■ WHAT THE EXERCISE ASKS ■
Using the listing below, keep only the lines with the word "melanogaster" and copy them.
◆ ◆ ◆
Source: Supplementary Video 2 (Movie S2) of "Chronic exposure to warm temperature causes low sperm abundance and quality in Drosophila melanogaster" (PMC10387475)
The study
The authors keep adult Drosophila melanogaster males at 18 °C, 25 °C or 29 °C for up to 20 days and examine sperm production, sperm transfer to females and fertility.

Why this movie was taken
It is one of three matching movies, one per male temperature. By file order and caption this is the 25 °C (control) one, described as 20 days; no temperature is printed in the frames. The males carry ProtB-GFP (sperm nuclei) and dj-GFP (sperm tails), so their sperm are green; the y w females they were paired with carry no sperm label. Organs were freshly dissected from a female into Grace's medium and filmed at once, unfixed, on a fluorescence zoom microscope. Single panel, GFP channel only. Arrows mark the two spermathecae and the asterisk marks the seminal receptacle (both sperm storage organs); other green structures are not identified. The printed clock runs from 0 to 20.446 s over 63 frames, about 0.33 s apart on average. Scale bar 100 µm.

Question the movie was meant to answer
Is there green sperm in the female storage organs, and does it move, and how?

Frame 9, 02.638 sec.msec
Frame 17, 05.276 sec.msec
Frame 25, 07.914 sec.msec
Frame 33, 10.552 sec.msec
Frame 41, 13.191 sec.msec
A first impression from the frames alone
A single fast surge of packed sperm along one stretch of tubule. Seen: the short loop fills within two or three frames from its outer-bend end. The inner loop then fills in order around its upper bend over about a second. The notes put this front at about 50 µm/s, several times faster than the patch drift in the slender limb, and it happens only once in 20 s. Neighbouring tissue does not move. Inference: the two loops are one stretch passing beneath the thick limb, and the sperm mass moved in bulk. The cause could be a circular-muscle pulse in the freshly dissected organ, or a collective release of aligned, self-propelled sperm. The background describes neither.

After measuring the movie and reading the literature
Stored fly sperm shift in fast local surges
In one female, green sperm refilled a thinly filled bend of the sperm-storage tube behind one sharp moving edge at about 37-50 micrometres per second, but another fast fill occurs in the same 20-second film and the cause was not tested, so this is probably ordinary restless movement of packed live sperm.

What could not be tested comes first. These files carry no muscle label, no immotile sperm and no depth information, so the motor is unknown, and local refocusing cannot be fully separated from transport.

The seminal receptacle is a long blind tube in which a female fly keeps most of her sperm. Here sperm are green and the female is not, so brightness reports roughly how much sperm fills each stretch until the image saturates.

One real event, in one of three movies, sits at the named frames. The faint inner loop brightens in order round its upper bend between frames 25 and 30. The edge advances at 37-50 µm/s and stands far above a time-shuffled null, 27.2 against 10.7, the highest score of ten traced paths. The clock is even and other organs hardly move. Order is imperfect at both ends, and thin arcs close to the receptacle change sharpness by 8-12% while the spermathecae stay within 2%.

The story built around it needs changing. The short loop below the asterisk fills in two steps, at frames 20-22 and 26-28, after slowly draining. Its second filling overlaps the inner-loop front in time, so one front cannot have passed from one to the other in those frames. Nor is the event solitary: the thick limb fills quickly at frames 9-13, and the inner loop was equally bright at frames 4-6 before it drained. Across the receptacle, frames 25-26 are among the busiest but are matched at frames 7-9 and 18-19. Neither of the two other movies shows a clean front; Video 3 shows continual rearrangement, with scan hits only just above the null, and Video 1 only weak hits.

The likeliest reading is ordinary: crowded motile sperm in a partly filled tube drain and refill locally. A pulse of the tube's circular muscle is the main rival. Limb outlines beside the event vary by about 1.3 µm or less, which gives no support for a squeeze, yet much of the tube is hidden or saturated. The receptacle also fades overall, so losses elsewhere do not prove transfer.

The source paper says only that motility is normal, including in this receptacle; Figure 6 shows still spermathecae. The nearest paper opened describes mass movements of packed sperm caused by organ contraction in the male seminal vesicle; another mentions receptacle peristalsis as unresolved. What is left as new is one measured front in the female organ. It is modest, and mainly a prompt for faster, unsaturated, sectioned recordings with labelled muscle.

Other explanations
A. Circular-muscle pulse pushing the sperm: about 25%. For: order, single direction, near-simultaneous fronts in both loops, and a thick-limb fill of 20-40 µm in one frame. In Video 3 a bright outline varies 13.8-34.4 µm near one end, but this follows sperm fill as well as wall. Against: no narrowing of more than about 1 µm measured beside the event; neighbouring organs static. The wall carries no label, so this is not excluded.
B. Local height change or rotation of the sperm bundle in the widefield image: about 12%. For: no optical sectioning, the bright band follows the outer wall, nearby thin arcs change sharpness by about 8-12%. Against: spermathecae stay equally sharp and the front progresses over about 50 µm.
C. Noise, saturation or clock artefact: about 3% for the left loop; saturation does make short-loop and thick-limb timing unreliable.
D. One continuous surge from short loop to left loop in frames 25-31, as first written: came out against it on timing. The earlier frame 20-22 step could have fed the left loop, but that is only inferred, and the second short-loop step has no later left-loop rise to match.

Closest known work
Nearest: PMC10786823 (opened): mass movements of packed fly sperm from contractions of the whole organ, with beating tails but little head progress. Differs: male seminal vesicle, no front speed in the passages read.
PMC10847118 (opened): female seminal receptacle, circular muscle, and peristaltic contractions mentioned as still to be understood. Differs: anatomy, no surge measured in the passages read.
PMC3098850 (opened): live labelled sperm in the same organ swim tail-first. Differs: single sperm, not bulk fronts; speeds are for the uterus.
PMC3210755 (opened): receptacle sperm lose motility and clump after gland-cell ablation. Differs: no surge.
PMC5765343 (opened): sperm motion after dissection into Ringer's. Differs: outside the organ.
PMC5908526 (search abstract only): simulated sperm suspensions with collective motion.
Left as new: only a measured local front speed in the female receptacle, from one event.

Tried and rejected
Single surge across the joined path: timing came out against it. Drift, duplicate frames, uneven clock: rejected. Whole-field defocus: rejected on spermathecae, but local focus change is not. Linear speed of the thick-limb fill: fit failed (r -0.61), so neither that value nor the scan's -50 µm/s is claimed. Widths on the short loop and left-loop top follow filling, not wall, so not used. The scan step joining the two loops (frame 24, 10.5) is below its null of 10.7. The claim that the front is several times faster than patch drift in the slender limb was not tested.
◆ ◆ ◆
■ COMPLETED TASK ■
Source: Supplementary Video 2 (Movie S2) of "Chronic exposure to warm temperature causes low sperm abundance and quality in Drosophila melanogaster" (PMC10387475)
The authors keep adult Drosophila melanogaster males at 18 °C, 25 °C or 29 °C for up to 20 days and examine sperm production, sperm transfer to females and fertility.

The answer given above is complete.